◆ **Assignment**:
Print all records exactly, pictures left out.

◆ **Extracted material**:
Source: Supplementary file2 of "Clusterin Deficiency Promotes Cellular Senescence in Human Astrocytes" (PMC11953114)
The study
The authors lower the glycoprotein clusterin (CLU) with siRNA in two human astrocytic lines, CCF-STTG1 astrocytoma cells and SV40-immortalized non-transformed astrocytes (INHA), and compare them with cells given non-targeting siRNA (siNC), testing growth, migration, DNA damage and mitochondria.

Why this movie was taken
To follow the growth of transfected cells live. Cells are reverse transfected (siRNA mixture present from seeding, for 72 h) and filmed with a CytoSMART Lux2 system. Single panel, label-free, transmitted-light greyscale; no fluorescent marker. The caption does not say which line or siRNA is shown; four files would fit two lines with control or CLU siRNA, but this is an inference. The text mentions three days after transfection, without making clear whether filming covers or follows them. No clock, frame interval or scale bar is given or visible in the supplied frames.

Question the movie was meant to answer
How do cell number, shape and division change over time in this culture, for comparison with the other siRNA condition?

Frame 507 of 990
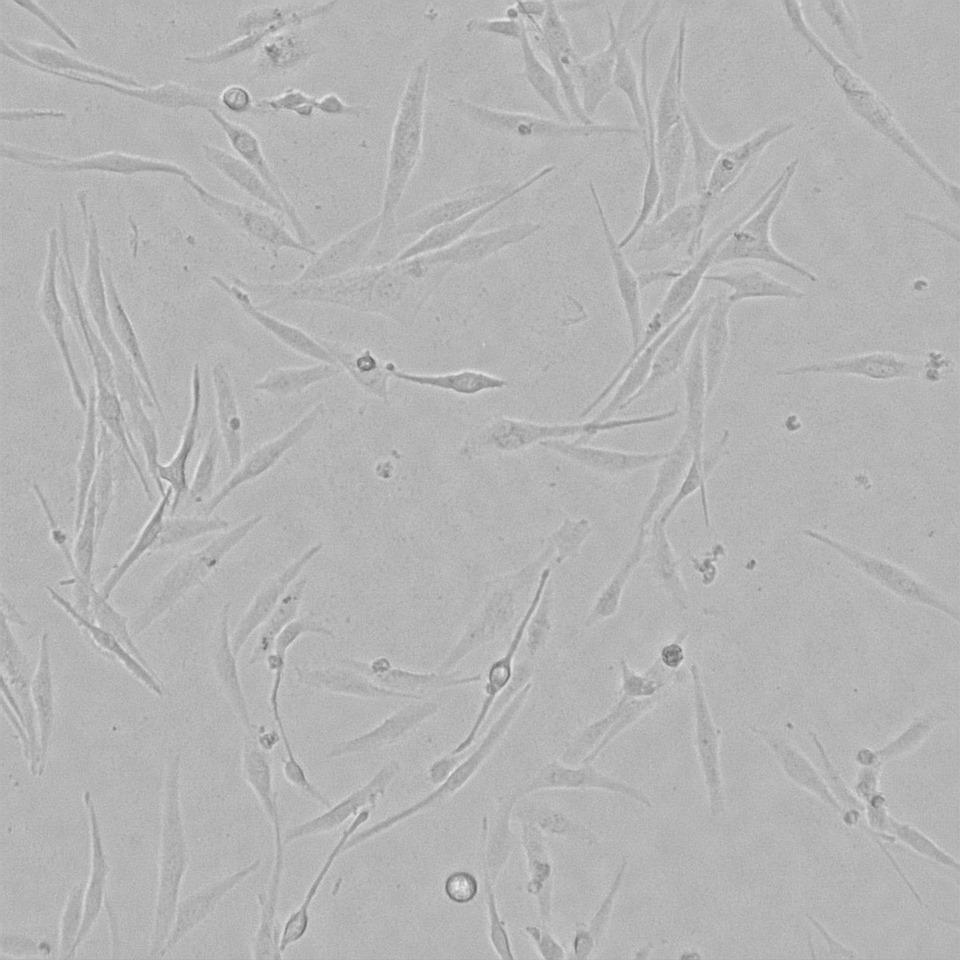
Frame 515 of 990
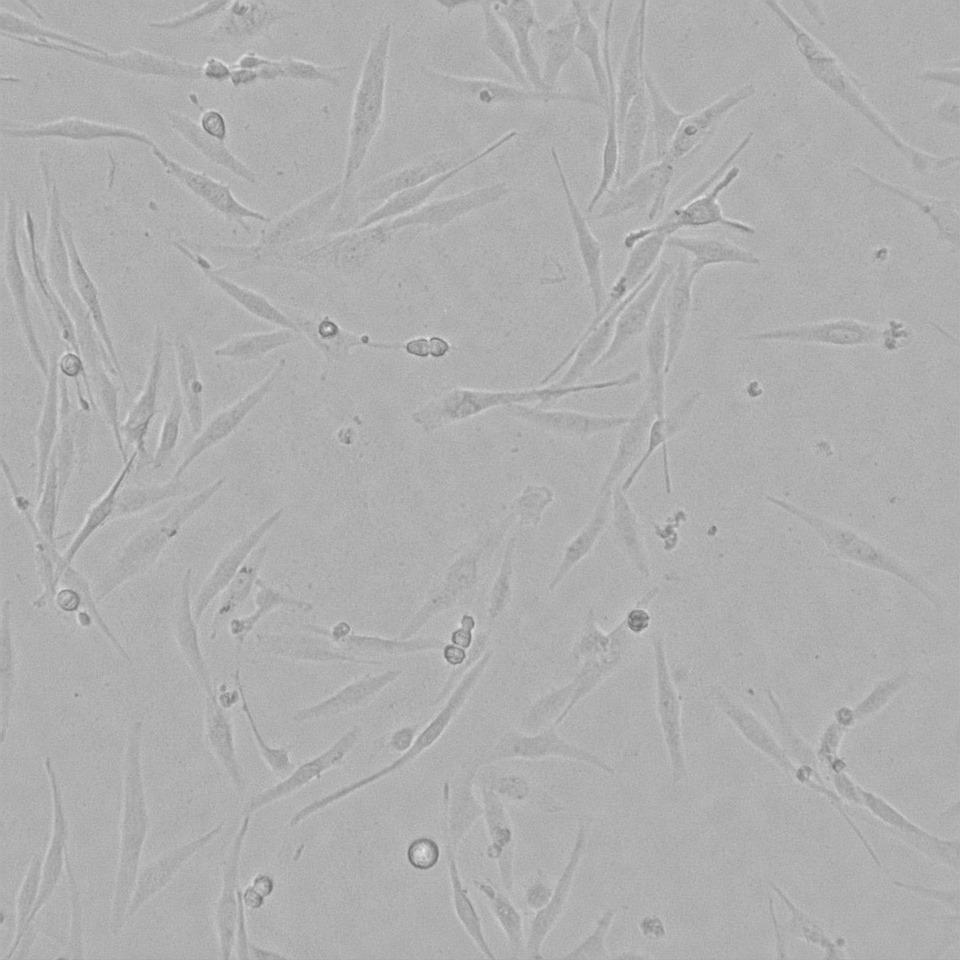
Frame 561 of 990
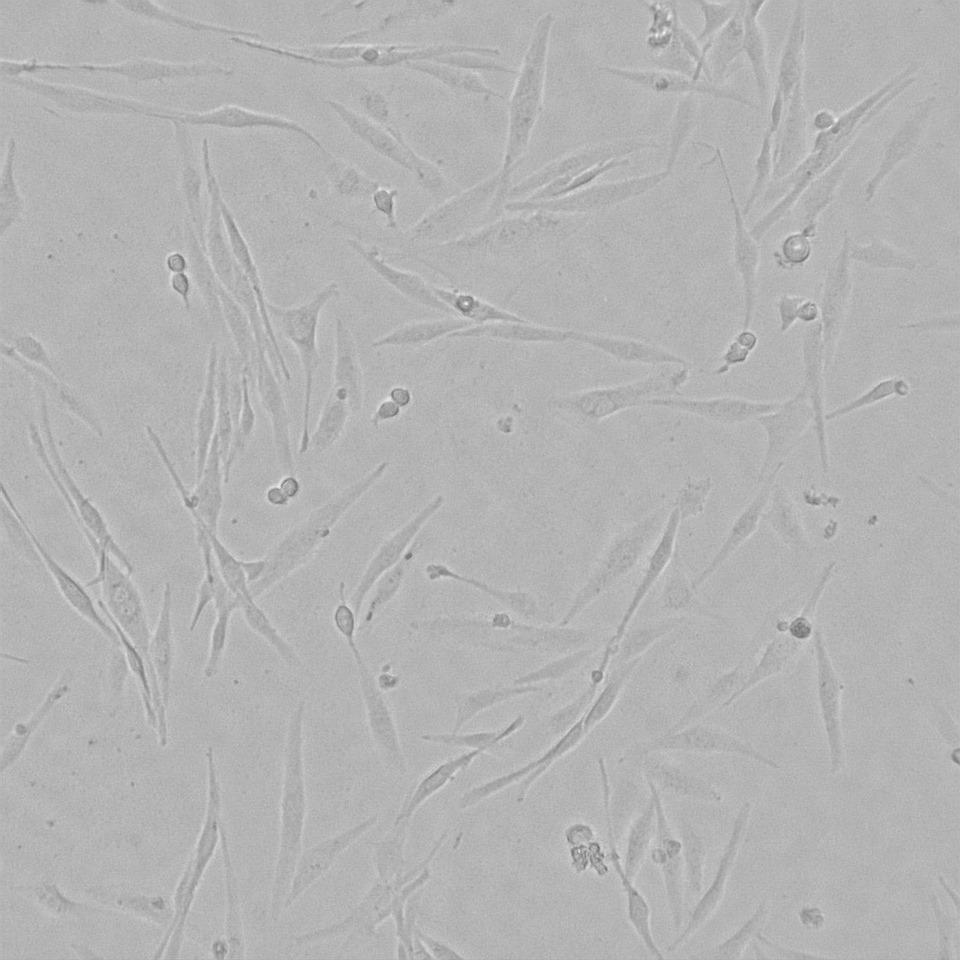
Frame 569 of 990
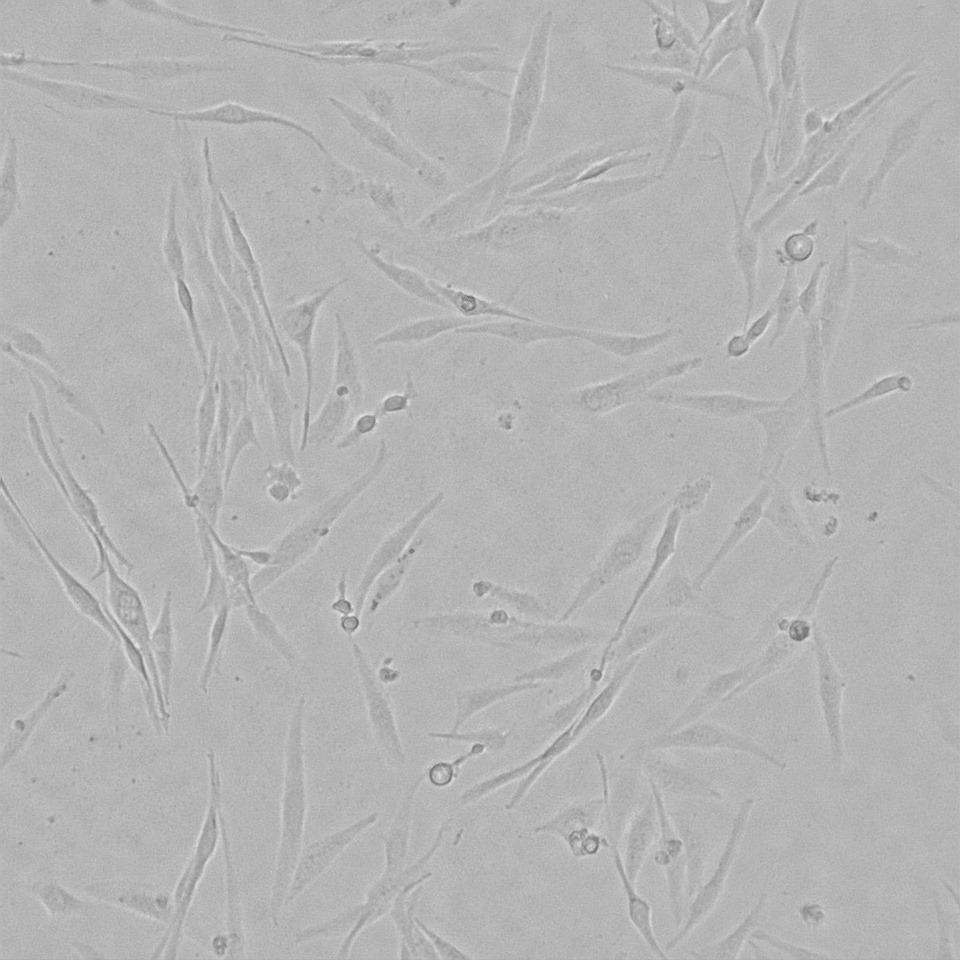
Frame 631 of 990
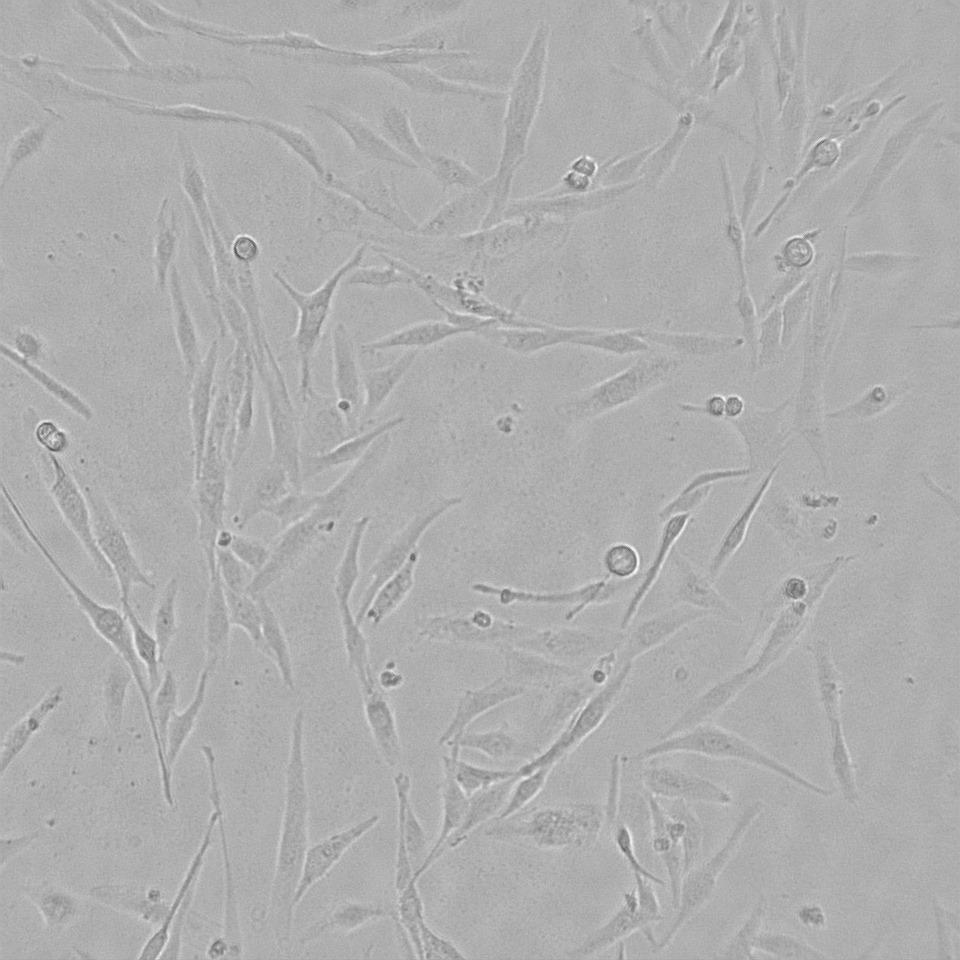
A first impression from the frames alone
Prolonged rounding appears only in the second half, and the affected spheres look larger than ordinary mitotic cells. Seen: the followed mitoses before about 500 cleave quickly, while at least four long-rounded cells appear from about 507. The bottom sphere (507-537) and tethered sphere (593-671) look visibly larger than nearby mitotic cells. The first long-lived sphere enters before the reported field jump near 511. Inference: the delayed cells may already be tetraploid, or time-dependent stress (late knockdown, damage, medium ageing, light dose) may lengthen mitosis. More cells later also gives more chances to see rare events.

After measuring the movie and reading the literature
A few outsized cells stall while dividing
In this movie four of 61 rounded cells followed stayed round far longer than the rest and were larger than usual, but four cells are too few to show that stalling begins only late, and eight other large cells did not stall.

The decisive tests come first. Whether these cells are tetraploid cannot be tested, since there is no DNA label. Blind timing and per-mitosis rates in the other movies were not done. The test of 'only in the second half' was run and does not support it: 0 of 19 mitoses before 500 and 4 of 42 after (Fisher p=0.30).

What is seen is modest but real. Most cells round up and pinch in two within 4-18 recorded frames (57 timed). Four rounded cells do not. One drifts in already round and lasts until 559, at least 60 frames; a tethered one lasts 583-673; two at upper right last 547-641 and 667-935. The tethered one shows what looks like a metaphase plate. The last lies against a neighbour and may not be in mitosis at all.

The four are large: median radius 14.1 px against about 11.8 for ordinary mitotic cells (p=0.0026; descriptive, since these cells prompted the idea). The excess is clear at entry in two, weak in the 547 cell, which gains size early in its stall, and unseen in the one that drifts in.

Size is not enough. Eight of 57 ordinary cells are at least 13.5 px, two of them before 500. They take 6-18 frames (median 10 against 6), and the two biggest of all take 8 and 18. There is a mild size-time relation (rho=0.38) and, separately, a rare stall.

The other movies cut both ways. File 4 has stalls of 24-50 frames beginning at 87, 107, 141 and 379, but it is probably the other line. In file 1, probably the same line, the two clearest begin at 905 and 915, which is late. None reaches 60 frames, and file 3 was unreadable. A time effect is therefore unproven rather than excluded.

Three of the four end by blebbing, with flattening in two and perhaps three; one collapses into a dark body. Failed division and death are inferences.

A doubled genome would fit the volume, about 1.7-fold. Yet unperturbed tetraploid HAP1 and RPE-1 cells divide at near normal speed, and size alone does not predict timing in tetraploid DLD-1 clones (PMC7877541, the nearest paper I opened). What is new is only these four cells in this culture.

In the parts read, the source paper uses the movies for growth arrest only; its Discussion and Figs 3-4 were not opened. My view: spontaneous mitotic delay in oversized cells, a known kind of event, cause untested.

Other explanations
1. Time-dependent stress (late knockdown, damage, medium, light). For: 4 of 4 in the main movie are late, and so are the two clearest in file 1. Against: p=0.30; ordinary durations unchanged (p=0.37); early stalls in file 4, though probably another line. The main movie is richer in divisions than file 1 and may be the control (inference, unlabelled), which would argue against knockdown. About 0.2.
2. Not mitoses but dying, detached or cell-associated bodies. For: (d) lasts 268 frames against a neighbour; (c) ends dark; (a) has no seen entry. Against: (c) and (d) enter by the same lens-to-sphere rounding as mitoses; (b) shows a plate. About 0.5 for (d), 0.1-0.2 for (a) and (c), below 0.05 for (b).
3. Size is a focus or swelling artefact. For: (a) is very bright and loosely attached; (b) grows about 0.8 px as contrast changes; (c) gains about 1.2 px after the start. Against: ring-minimum radius also larger (11.0-13.8 vs about 10 px); (b) is sharp and large at entry; (a) shrinks slightly. About 0.15 as the whole story. No focus-matched control was run.
4. Tetraploidy alone. Against: large cells dividing in 6-18 frames; unperturbed tetraploid HAP1 and RPE-1 cells are not slower. For: some 4N DLD-1 clones are slower. About 0.05; a risk factor remains possible.

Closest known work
Nearest, PMC7877541 (opened by passages): mitosis timed from rounding to anaphase by phase contrast in tetraploid clones of different size. Same readout and question; it reports that size alone does not explain duration, that small 4N DLD-1 clones are slower and that 4N RPE-1 are not. Differs: made clones, no rare extreme stalls in the passages read, not astrocytic. PMC10257419 (opened by passages): untreated diploid and tetraploid HAP1 take 34 and 30 min; tetraploids stall far longer only with a drug. Not opened, abstract openings only: PMC2289843 (multipolar mitoses in cancer cells), PMC6721694 (polyploidy and multipolar division after heat). Left as new: only the four cells in this culture.

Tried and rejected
Time trend in ordinary durations: none. Stage jump as cause: (b)-(d) start after the main shifts at 509-511 and 527-531, and (a) is round before 511. (c) starts just before smaller shifts at 549-551 and 559-561, which is not excluded as a disturbance. Frozen frames: none, lowest frame difference 3.07 grey levels. Swelling as the only source of size: rejected for (b) and (d), not for (c), untestable for (a). Automated track length as duration: rejected, since most long tracks were flat cells or debris. First detector runs gave no output and were repeated with a faster version, so early and late frames were scanned by slightly different code; strips were read by eye for both. Minutes: no clock found.

◆ **Written response**:
Source: Supplementary file2 of "Clusterin Deficiency Promotes Cellular Senescence in Human Astrocytes" (PMC11953114)
The study
The authors lower the glycoprotein clusterin (CLU) with siRNA in two human astrocytic lines, CCF-STTG1 astrocytoma cells and SV40-immortalized non-transformed astrocytes (INHA), and compare them with cells given non-targeting siRNA (siNC), testing growth, migration, DNA damage and mitochondria.

Why this movie was taken
To follow the growth of transfected cells live. Cells are reverse transfected (siRNA mixture present from seeding, for 72 h) and filmed with a CytoSMART Lux2 system. Single panel, label-free, transmitted-light greyscale; no fluorescent marker. The caption does not say which line or siRNA is shown; four files would fit two lines with control or CLU siRNA, but this is an inference. The text mentions three days after transfection, without making clear whether filming covers or follows them. No clock, frame interval or scale bar is given or visible in the supplied frames.

Question the movie was meant to answer
How do cell number, shape and division change over time in this culture, for comparison with the other siRNA condition?

Frame 507 of 990
Frame 515 of 990
Frame 561 of 990
Frame 569 of 990
Frame 631 of 990
A first impression from the frames alone
Prolonged rounding appears only in the second half, and the affected spheres look larger than ordinary mitotic cells. Seen: the followed mitoses before about 500 cleave quickly, while at least four long-rounded cells appear from about 507. The bottom sphere (507-537) and tethered sphere (593-671) look visibly larger than nearby mitotic cells. The first long-lived sphere enters before the reported field jump near 511. Inference: the delayed cells may already be tetraploid, or time-dependent stress (late knockdown, damage, medium ageing, light dose) may lengthen mitosis. More cells later also gives more chances to see rare events.

After measuring the movie and reading the literature
A few outsized cells stall while dividing
In this movie four of 61 rounded cells followed stayed round far longer than the rest and were larger than usual, but four cells are too few to show that stalling begins only late, and eight other large cells did not stall.

The decisive tests come first. Whether these cells are tetraploid cannot be tested, since there is no DNA label. Blind timing and per-mitosis rates in the other movies were not done. The test of 'only in the second half' was run and does not support it: 0 of 19 mitoses before 500 and 4 of 42 after (Fisher p=0.30).

What is seen is modest but real. Most cells round up and pinch in two within 4-18 recorded frames (57 timed). Four rounded cells do not. One drifts in already round and lasts until 559, at least 60 frames; a tethered one lasts 583-673; two at upper right last 547-641 and 667-935. The tethered one shows what looks like a metaphase plate. The last lies against a neighbour and may not be in mitosis at all.

The four are large: median radius 14.1 px against about 11.8 for ordinary mitotic cells (p=0.0026; descriptive, since these cells prompted the idea). The excess is clear at entry in two, weak in the 547 cell, which gains size early in its stall, and unseen in the one that drifts in.

Size is not enough. Eight of 57 ordinary cells are at least 13.5 px, two of them before 500. They take 6-18 frames (median 10 against 6), and the two biggest of all take 8 and 18. There is a mild size-time relation (rho=0.38) and, separately, a rare stall.

The other movies cut both ways. File 4 has stalls of 24-50 frames beginning at 87, 107, 141 and 379, but it is probably the other line. In file 1, probably the same line, the two clearest begin at 905 and 915, which is late. None reaches 60 frames, and file 3 was unreadable. A time effect is therefore unproven rather than excluded.

Three of the four end by blebbing, with flattening in two and perhaps three; one collapses into a dark body. Failed division and death are inferences.

A doubled genome would fit the volume, about 1.7-fold. Yet unperturbed tetraploid HAP1 and RPE-1 cells divide at near normal speed, and size alone does not predict timing in tetraploid DLD-1 clones (PMC7877541, the nearest paper I opened). What is new is only these four cells in this culture.

In the parts read, the source paper uses the movies for growth arrest only; its Discussion and Figs 3-4 were not opened. My view: spontaneous mitotic delay in oversized cells, a known kind of event, cause untested.

Other explanations
1. Time-dependent stress (late knockdown, damage, medium, light). For: 4 of 4 in the main movie are late, and so are the two clearest in file 1. Against: p=0.30; ordinary durations unchanged (p=0.37); early stalls in file 4, though probably another line. The main movie is richer in divisions than file 1 and may be the control (inference, unlabelled), which would argue against knockdown. About 0.2.
2. Not mitoses but dying, detached or cell-associated bodies. For: (d) lasts 268 frames against a neighbour; (c) ends dark; (a) has no seen entry. Against: (c) and (d) enter by the same lens-to-sphere rounding as mitoses; (b) shows a plate. About 0.5 for (d), 0.1-0.2 for (a) and (c), below 0.05 for (b).
3. Size is a focus or swelling artefact. For: (a) is very bright and loosely attached; (b) grows about 0.8 px as contrast changes; (c) gains about 1.2 px after the start. Against: ring-minimum radius also larger (11.0-13.8 vs about 10 px); (b) is sharp and large at entry; (a) shrinks slightly. About 0.15 as the whole story. No focus-matched control was run.
4. Tetraploidy alone. Against: large cells dividing in 6-18 frames; unperturbed tetraploid HAP1 and RPE-1 cells are not slower. For: some 4N DLD-1 clones are slower. About 0.05; a risk factor remains possible.

Closest known work
Nearest, PMC7877541 (opened by passages): mitosis timed from rounding to anaphase by phase contrast in tetraploid clones of different size. Same readout and question; it reports that size alone does not explain duration, that small 4N DLD-1 clones are slower and that 4N RPE-1 are not. Differs: made clones, no rare extreme stalls in the passages read, not astrocytic. PMC10257419 (opened by passages): untreated diploid and tetraploid HAP1 take 34 and 30 min; tetraploids stall far longer only with a drug. Not opened, abstract openings only: PMC2289843 (multipolar mitoses in cancer cells), PMC6721694 (polyploidy and multipolar division after heat). Left as new: only the four cells in this culture.

Tried and rejected
Time trend in ordinary durations: none. Stage jump as cause: (b)-(d) start after the main shifts at 509-511 and 527-531, and (a) is round before 511. (c) starts just before smaller shifts at 549-551 and 559-561, which is not excluded as a disturbance. Frozen frames: none, lowest frame difference 3.07 grey levels. Swelling as the only source of size: rejected for (b) and (d), not for (c), untestable for (a). Automated track length as duration: rejected, since most long tracks were flat cells or debris. First detector runs gave no output and were repeated with a faster version, so early and late frames were scanned by slightly different code; strips were read by eye for both. Minutes: no clock found.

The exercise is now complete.